The observed association between male sex and a lower likelihood of driving limitation may reflect behavioural or sociocultural differences in driving habits and self-regulation. Previous studies have suggested that men may be less likely to restrict driving despite health-related limitations [11]. This finding should be interpreted cautiously but may be relevant in patient counselling.

The study has several limitations. First, its cross-sectional design precludes conclusions regarding temporal or causal relationships. Second, driving behaviour was assessed using a study-specific self-reported questionnaire that was not formally validated and may be influenced by recall bias, reporting bias, and social desirability bias. Participants may have underreported or overreported driving difficulties, behavioural restrictions, or compensatory self-regulation, which could affect the observed associations. Third, no objective measures of driving performance, such as simulator-based or on-road assessment, were available; such methods may provide complementary insight into real-world driving behaviour [6]. Fourth, the study was conducted in a single tertiary centre, which may limit generalizability to other healthcare systems or populations. Finally, MD and VFI are global indices and do not capture the spatial location of visual field defects, while the sample size may have limited power for detecting more subtle associations, such as inter-eye asymmetry.

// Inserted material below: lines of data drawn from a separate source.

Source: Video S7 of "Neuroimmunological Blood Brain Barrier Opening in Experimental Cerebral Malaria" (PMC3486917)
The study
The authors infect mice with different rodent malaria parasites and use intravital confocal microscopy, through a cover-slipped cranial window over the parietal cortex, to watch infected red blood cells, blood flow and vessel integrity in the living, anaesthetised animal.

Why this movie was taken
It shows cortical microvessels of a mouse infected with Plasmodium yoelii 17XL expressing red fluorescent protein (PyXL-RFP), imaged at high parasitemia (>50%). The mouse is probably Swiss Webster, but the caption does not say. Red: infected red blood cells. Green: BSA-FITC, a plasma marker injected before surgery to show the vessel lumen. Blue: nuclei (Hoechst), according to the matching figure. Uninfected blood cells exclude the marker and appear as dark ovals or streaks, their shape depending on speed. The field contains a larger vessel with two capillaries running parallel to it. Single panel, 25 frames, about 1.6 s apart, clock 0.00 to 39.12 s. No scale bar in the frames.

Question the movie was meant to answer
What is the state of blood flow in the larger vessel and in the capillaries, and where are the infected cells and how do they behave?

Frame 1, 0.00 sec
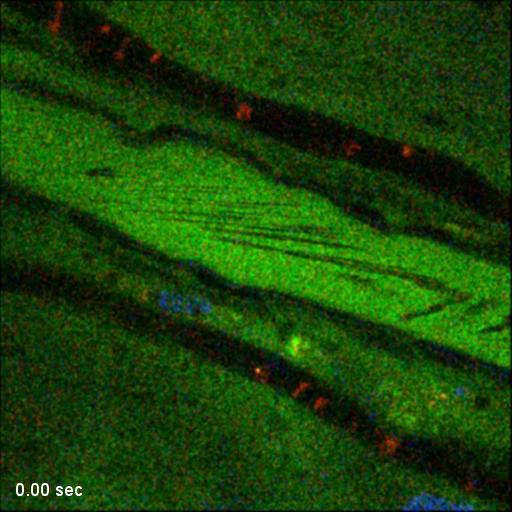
These are blood vessels in the cortex of a living mouse: a larger vessel flanked by two parallel capillaries. Normally, pressure-driven flow carries plasma and red cells through both, and capillaries deliver oxygen as cells squeeze through in single file. Endothelium with tight junctions keeps albumin inside the lumen. *P. yoelii* 17XL grows inside red cells, and infected cells that stick to endothelium could block flow, so the experiment asks where they lodge and which vessels remain perfused.

The larger vessel is open and its blood is moving: BSA-FITC plasma fills its lumen, and uninfected cells are drawn into long, thin shadows because they move during the scan. The movement is already unsteady. Toward one end of the vessel a long shadow thickens and bends back into a V, and others near it tilt the opposite way, so these cells braked and briefly reversed. The shadows are sparse, which fits the severe anaemia expected at this parasitemia, although one optical section cannot measure hematocrit. No clear RFP-positive cell appears in this lumen.

The capillaries look very different. Their lumens contain almost no plasma marker, yet scattered infected cells lie along them, mostly compact rather than smeared. Probably plasma flow there had stopped or nearly stopped before the marker was injected; lumens packed with uninfected cells could also exclude it. Marker signal in the surrounding tissue is higher than in these capillaries, suggesting possible leakage, but out-of-focus fluorescence could contribute. Later frames must show whether the infected cells are truly fixed.

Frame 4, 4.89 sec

Future prospective multicentre studies incorporating binocular visual field measures and objective driving assessments are needed to validate these findings and refine clinically relevant reference ranges for functional driving impairment in glaucoma.

5. Conclusions

Glaucomatous visual field loss was significantly associated with self-reported driving limitation and behavioural adaptation of driving habits. Progressive deterioration in visual field status was accompanied by a greater likelihood of reduced driving frequency, avoidance of challenging driving conditions, and driving cessation.

Objective perimetric parameters, particularly VFI and MD, may provide useful contextual information when discussing potential driving difficulties with patients. Threshold values identified in this study should be interpreted as exploratory reference points associated with self-reported driving restriction and require further validation before clinical application.